Question

If a point is selected at random in the interior of a circle, find the probability that the point is closer to the center than to the circle.

Answer 1

To the circle's circumference?

Answer 2

I don't know that is all the question says

Answer 3

All right, so we have a circle with radius \(r\), and we know the point is closer to the center when it is within a radius of the center of \(\frac{r}{2}\).
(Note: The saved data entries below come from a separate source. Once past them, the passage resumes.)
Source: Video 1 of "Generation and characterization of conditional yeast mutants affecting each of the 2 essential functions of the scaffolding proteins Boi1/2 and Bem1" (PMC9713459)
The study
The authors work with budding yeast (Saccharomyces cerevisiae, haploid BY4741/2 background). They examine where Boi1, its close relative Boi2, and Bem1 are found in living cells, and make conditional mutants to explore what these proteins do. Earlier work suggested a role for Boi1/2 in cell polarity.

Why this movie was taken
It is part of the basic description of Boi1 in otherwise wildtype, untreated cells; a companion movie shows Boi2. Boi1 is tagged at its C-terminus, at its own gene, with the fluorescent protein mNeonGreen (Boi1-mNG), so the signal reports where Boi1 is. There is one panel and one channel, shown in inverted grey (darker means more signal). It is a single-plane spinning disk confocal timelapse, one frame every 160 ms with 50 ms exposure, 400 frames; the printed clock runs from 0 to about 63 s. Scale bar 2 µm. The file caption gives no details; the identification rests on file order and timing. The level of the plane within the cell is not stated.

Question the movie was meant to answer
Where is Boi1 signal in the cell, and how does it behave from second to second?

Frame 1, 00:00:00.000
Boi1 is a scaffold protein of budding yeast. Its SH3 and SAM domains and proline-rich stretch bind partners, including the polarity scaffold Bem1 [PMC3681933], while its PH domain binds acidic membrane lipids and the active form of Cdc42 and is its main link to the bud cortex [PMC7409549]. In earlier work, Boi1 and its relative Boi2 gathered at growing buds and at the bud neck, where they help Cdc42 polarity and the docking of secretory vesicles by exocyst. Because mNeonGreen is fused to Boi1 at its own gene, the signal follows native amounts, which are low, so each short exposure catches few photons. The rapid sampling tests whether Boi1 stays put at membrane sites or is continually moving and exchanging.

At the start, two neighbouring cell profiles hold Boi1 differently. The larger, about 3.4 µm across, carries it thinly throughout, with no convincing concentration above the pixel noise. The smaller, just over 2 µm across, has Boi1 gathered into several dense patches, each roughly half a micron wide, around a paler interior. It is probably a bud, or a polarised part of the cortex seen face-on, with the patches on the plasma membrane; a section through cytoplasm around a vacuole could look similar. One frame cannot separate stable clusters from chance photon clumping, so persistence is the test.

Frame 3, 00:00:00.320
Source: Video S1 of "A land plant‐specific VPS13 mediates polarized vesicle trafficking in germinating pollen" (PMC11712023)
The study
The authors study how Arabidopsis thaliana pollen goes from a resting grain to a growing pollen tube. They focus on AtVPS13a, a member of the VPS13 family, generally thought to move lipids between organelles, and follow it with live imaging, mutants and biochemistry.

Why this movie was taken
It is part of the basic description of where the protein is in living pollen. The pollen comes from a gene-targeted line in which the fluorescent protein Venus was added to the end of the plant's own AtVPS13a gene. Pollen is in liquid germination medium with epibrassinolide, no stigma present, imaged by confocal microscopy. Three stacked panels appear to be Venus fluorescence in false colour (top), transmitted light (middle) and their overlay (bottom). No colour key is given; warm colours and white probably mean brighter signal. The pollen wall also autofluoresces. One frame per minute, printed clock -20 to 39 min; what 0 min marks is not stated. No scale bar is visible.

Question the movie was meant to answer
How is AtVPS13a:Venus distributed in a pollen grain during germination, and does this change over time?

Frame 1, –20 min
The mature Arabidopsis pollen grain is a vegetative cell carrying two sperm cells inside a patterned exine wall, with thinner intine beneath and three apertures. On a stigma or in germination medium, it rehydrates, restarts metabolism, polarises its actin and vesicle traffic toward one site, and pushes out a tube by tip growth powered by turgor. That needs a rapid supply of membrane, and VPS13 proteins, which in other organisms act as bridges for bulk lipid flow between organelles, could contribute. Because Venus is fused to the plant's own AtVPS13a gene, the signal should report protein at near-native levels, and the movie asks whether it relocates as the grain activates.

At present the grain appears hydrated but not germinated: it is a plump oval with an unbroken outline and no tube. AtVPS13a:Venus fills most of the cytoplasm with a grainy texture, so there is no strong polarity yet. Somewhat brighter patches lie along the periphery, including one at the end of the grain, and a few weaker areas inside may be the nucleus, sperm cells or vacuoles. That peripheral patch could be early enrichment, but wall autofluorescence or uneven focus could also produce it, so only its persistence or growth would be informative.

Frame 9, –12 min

So, we compute the area of the circle to find that: \[
\pi \left(\frac{r}{2}\right)^2=\pi\frac{r^2}{4}
\]We know the area of the outside part (or half) of the circle is:
\[
\pi r^2-\pi\frac{r^2}{4}=\pi\left(r^2-\frac{r^2}{4}\right)=\pi r^2\left(1-\frac{1}{4}\right)=\pi r^2\frac{3}{4}
\]So, we take the ratio between the areas, and we get a probability of \(\frac{1}{4}\)

Answer 4

Sorry, of \(\frac{1}{3}\).

Answer 5

I do believe that the probability is calculated by:
\[ \ \frac{\text{favorable outcomes}}{\text{total outcomes}} \]
What you were calculating is the odds of choosing the specified point:
\[ \ \frac{\text{favorable outcomes}}{\text{unfavorable outcomes}} \]

Answer 6

Well, yeah, then in the case it would be \(\frac{1}{4}\) as my first post said.

Answer 7

wait i don't get why you subtract and everything. can't u just divide your answer in the first equation by the original pi times r squared

Answer 8

Yes, that is the correct process. You need only calculate the area of the part closest to the center, and then take the ratio closest/total.

Answer 9

^Eeyup, sorry, for some reason or another I thought you were looking for odds as I was typing, rather than probability...